OLONGAPO CITY, PHILIPPINES -- In this honky-tonk hometown of the U.S. 7th Fleet, one of the longest-running shows is the battle between a crusading Irish priest and the city's political boss over bars, brothels and the impact of the American base.
The dispute has been neither priestly nor gentlemanly.
"There is operating in this city an evil force," says the priest, the Rev. Shay Cullen. "Here, it's rule by dynasty -- and harassment, and intimidation."
Replies the boss, Olongapo Mayor Richard Gordon: "He will lie, and he will twist facts. He's a priest, but he's a liar. That is why the community and I hate Shay Cullen."
Behind such accusations, strong even by the raucous standards of Philippine political feuds, is the local, more personal side of one of the Philippines' most divisive issues: the presence in this country of more than 16,000 U.S. troops at bases such as the Subic Bay Naval Station here.

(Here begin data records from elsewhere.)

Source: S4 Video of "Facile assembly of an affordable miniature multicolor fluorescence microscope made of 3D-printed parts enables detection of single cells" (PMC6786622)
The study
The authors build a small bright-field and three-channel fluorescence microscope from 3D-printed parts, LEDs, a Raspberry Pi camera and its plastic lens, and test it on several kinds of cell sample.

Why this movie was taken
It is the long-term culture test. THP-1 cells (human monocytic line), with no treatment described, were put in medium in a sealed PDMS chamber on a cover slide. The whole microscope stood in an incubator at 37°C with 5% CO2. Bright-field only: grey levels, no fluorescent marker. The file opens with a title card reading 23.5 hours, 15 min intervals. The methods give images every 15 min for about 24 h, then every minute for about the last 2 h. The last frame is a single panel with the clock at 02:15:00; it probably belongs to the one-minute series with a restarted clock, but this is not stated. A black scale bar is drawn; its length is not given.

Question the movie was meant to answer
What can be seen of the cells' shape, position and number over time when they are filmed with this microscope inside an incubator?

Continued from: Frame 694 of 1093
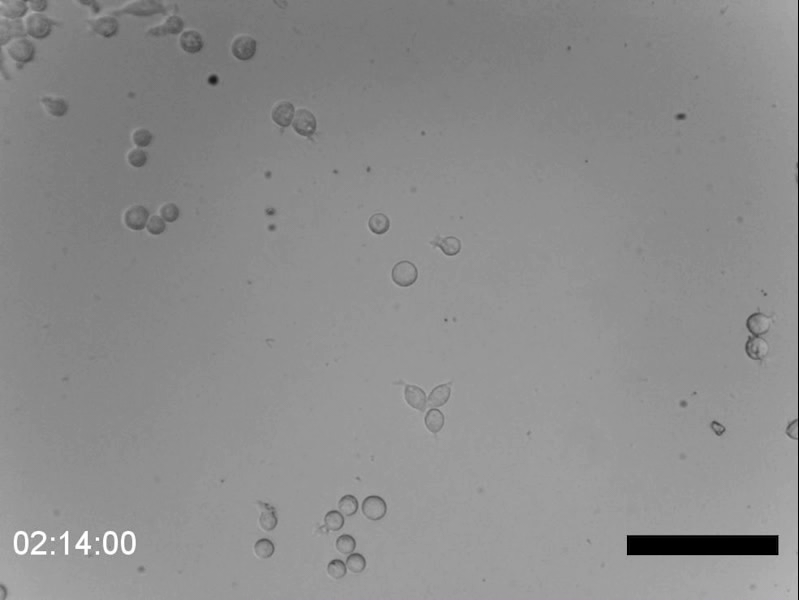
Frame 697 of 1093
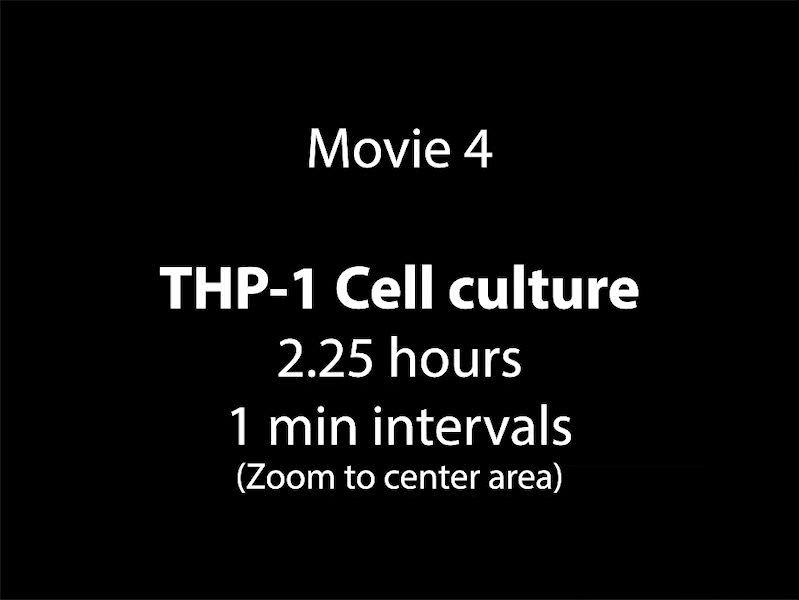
In the last minute of the one-minute series, the THP-1 cells' processes act as leading fronts. The small tailed cell near the central round cells moves about half its diameter toward its process, which shortens as the body catches up. The tailed cell toward the upper left also shifts toward its pointed end. Neighbouring round cells and debris hardly move, so this is active crawling, probably by actin assembly in front and myosin contraction behind. The touching pair near the far edge also edges outward, so its earlier stop was only a pause. The three tapered cells hold their contacts and outward points, consistent with a steadier grip on the glass.

The cells are now hidden by a card announcing the central area, enlarged, over the same 2.25 hours. It is probably the same recording, so any divisions there would be repeats rather than further growth, though protrusions and furrows may be easier to judge.

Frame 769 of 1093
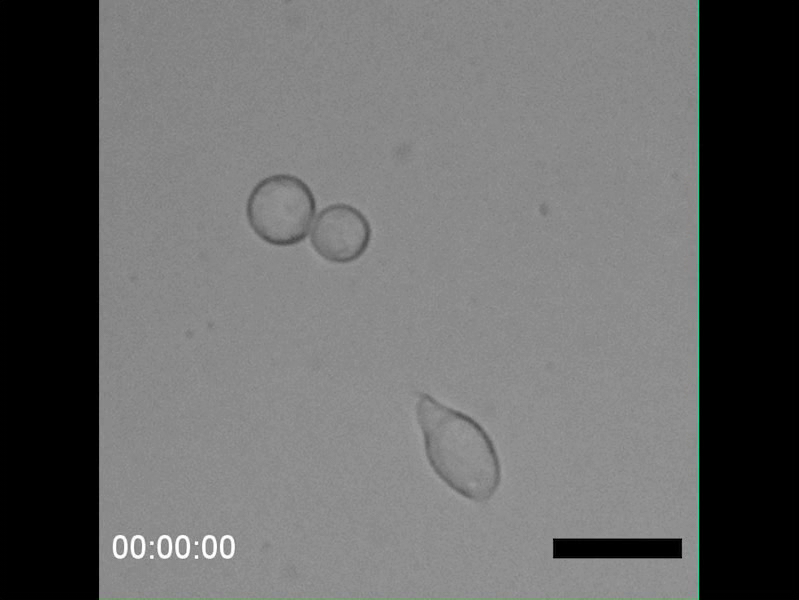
At the restarted clock's zero, the lemon-shaped THP-1 cell is still polarised and probably gripping the glass, shortly before the rounding and division already described. Its position below the central pair confirms a replay of the same culture, not a new stage of growth. The enlargement refines my earlier reading of its point as simply a taut adhesion: it is a pale, blunt lobe with a faint wisp at the tip, partly set off from the body by a curved boundary. A pseudopod filled mainly with actin and cytosol would look like this, though a bleb or a retracting tail could too. One still image cannot show whether it is advancing.

The central pair are smooth spheres meeting over a very small area, so cortical tension probably outweighs weak cell-cell adhesion. The smaller cell is about four-fifths of its partner's diameter, or a little over half its volume, so it may be a recent daughter that has regrown little, but size cannot establish ancestry.

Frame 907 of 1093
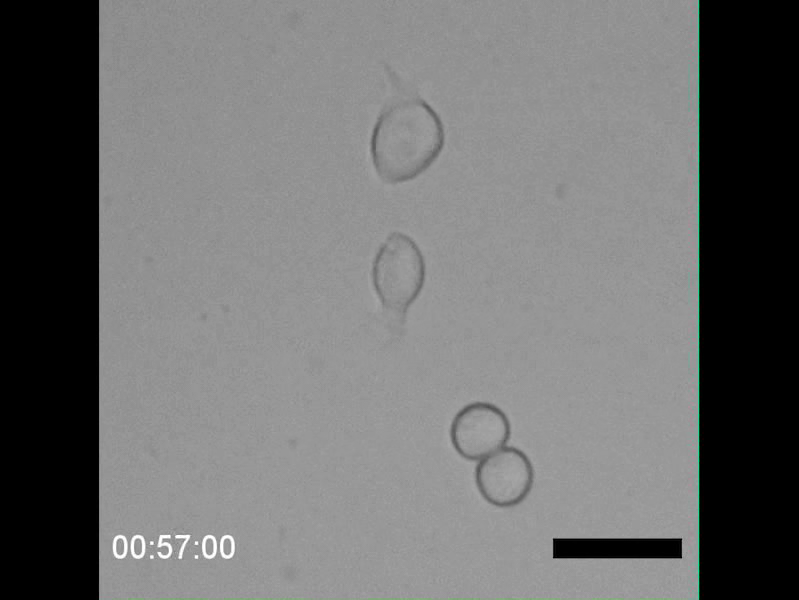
The enlarged THP-1 cell completes mitotic rounding and division: its pale lobe is gone by 3 min, it stays round to slightly oval through 30 min, shows a waist at 32 min, is deeply furrowed at 38 min, and is two daughters by about 45 min. It rounds where its body lay rather than advancing toward the lobe, so my pseudopod reading now looks less likely than a withdrawn process. The daughters line up within about ten degrees of the mother's former long axis. In adherent cells generally, cortical cues and retraction fibres can preserve such an axis through rounding and orient the spindle (PMC7521479), but one division could match by chance.

The central pair is motile from about 8 min, when the smaller cell spreads first. The larger cell flattens into a thin, ragged sheet at 19 min, is nearly round at 28 min, then sends processes from both ends. The two cells separate, rejoin by 38 min, and part again with processes pointing away from each other, so their contact is reversible. The daughters are still round and touching at 57 min, suggesting their cortices remain tense.

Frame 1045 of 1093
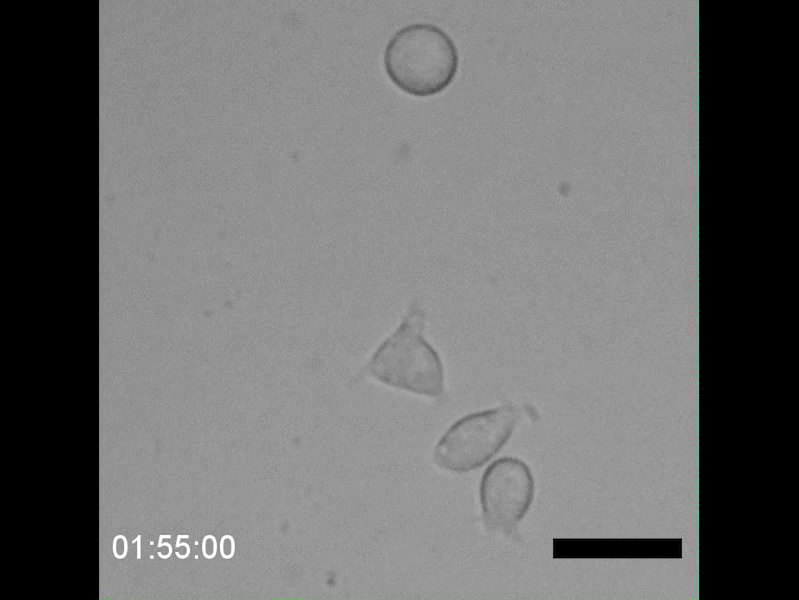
The daughter cells regain adhesion one at a time, although they are the same age. One has spread a pale lobe by 1 h 7 min, some 25 minutes after cleavage; its sister stays round until about 1 h 20 min and is tapered by 1 h 23 min. Both then repeatedly change shape without parting. Their mitotic cortices probably relax on separate schedules, or local contact with the glass triggers each one.

The upper cell shows that one process does not fix its direction. Its lower process lengthens until 1 h 17 min while the body barely moves, so it is pushed out rather than left behind. A second, ragged-tipped process forms at the opposite end from about 1 h 20 min, yet the body first shifts about half a diameter toward the lower one. Between 1 h 30 min and 1 h 32 min the lower process is gone and the body jumps most of a diameter the other way, as if a held end let go under myosin tension. By 1 h 42 min the cell is smooth and round, and stays put; whether this is lost adhesion or mitotic rounding is unclear. Its former partner flattens, then becomes three-cornered, probably held at several adhesions.

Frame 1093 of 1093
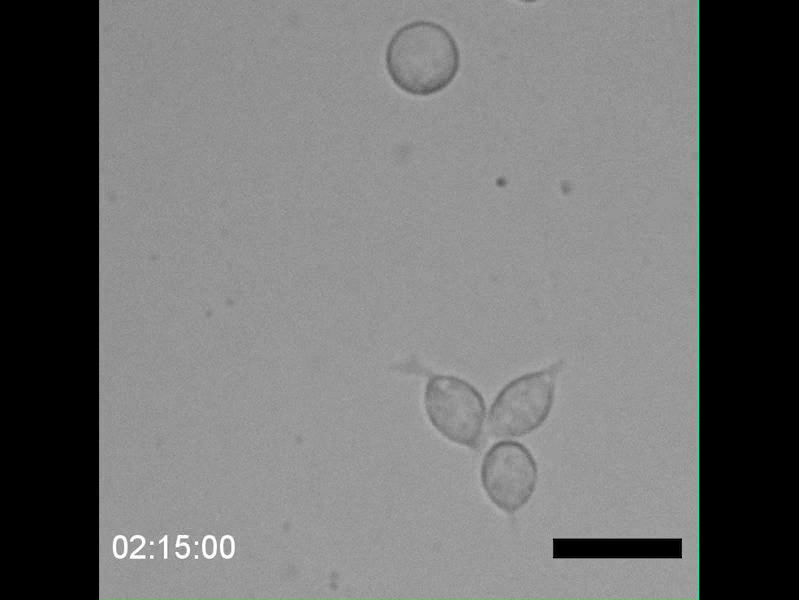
The two daughters let go of each other and then come back together, so their contact is reversible. By 1 h 58 min they have stretched apart, each with a ragged lobe at its outer end. The lower daughter then reverses polarity: it withdraws its outer lobe, shows a pale inner edge at 2 h 5 min, and moves up about half a cell length to touch its sister by 2 h 8 min. Actin assembly has probably moved to the inner end, with myosin drawing in the outer one. The three-cornered cell narrows and crawls in about one cell length. The tapered outer ends of these two incoming cells are therefore trailing tails, not just steady anchors. Mutual attraction is possible, but chance meetings and weak adhesion would also explain the gathering.

The upper cell stays round and uncleaved for the half hour since it rounded up, slightly longer than the lemon-shaped cell took from rounding to furrow, so arrest, lost adhesion and slow mitosis remain open. The nearby crawling and recent divisions show that this culture stayed active to the end.

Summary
THP-1 cells switch between a tense, round state and a weakly adherent, polarised one, and they do so while the culture grows. Probably, actin pushes out processes and myosin retracts them or rounds the cell. At the start the cells were round, ten whole and one partial; by 1 h one had extended a process, and it was probably two cells by 2 h 15 min. Seven cells divided between 5 h 15 min and 7 h, when the count rose from 16 to 24. Others followed near 15 h 30 min, 16 h 15 min, 16 h 30 min, 18 h 30 min, 21 h 45 min, 22 h and 23 h. The count was about thirty by 16 h 15 min and in the high thirties by 23 h 15 min, with some entry and exit. Each mother was replaced by two touching cells about four-fifths as wide.

In the one-minute series four divisions are caught. The lemon-shaped cell was nearly round by 3–5 min, had a waist at 32 min and was two cells by 44 min; others furrowed at about 50 min, 1 h 35 min and 1 h 52 min. The first daughters regained adhesion by about 1 h 7 min and 1 h 23 min, parted, then met again by 2 h 8 min. At 2 h 15 min they and a third, crawling cell were tapered, while the upper cell stayed round. The enlargement replays these events.

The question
The movie answers clearly for shape and position, and partly for number. Rounding, tapering and processes are visible throughout (frames 88, 250, 373, 1093), and the one-minute steps resolve crawling, process retraction and cleavage furrows (frames 478, 619, 694, 907, 1045). At 15-minute steps, identities are often uncertain and cleavage falls between images, though mothers and daughter pairs can be told apart by size and place. The visible count more than triples (frames 73, 229, 298), largely with divisions, but cells cross the field edges and crowd at one side, so this is not a growth rate. Continued division and movement show that cells remained active in the incubator; without a viability marker or unimaged control, normal health and growth are not established.

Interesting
1. Untreated cells repeatedly grip, crawl and round up. This could be a reversible adhesive state rather than macrophage differentiation. I am confident of the shape changes and fairly confident of active crawling, since neighbouring cells and debris stay put, but not of its cause. Track cells on coated and non-adhesive glass, label actin and block integrins or myosin, and check CD11b and CD14.

2. Sister cells regained adhesion about 15 minutes apart. Unequal cortical relaxation or chance contact with glass could explain it. The delay is clear in one pair, the mechanism speculative. Measure many pairs with myosin and focal-adhesion reporters, using interference reflection to see glass contact.

3. One cell divided within about ten degrees of its former long axis. Retraction fibres or cortical cues might preserve polarity through mitosis. Confidence is low, from one event. Compare axes before rounding and at cleavage in many cells, label spindles and membranes, and use micropatterned adhesion to set the axis.

The battle over U.S. bases in the Philippines makes news in Washington and Manila as a political and military topic, fought in terms of U.S. strategic needs and Philippine nationalism. But in Olongapo City, Cullen and Gordon argue the matter on a different basis: whether the Americans' presence is good or bad for people here.
Cullen is an outspoken critic of the American presence -- a position that puts him at odds with most residents of a town heavily dependent on the base for survival.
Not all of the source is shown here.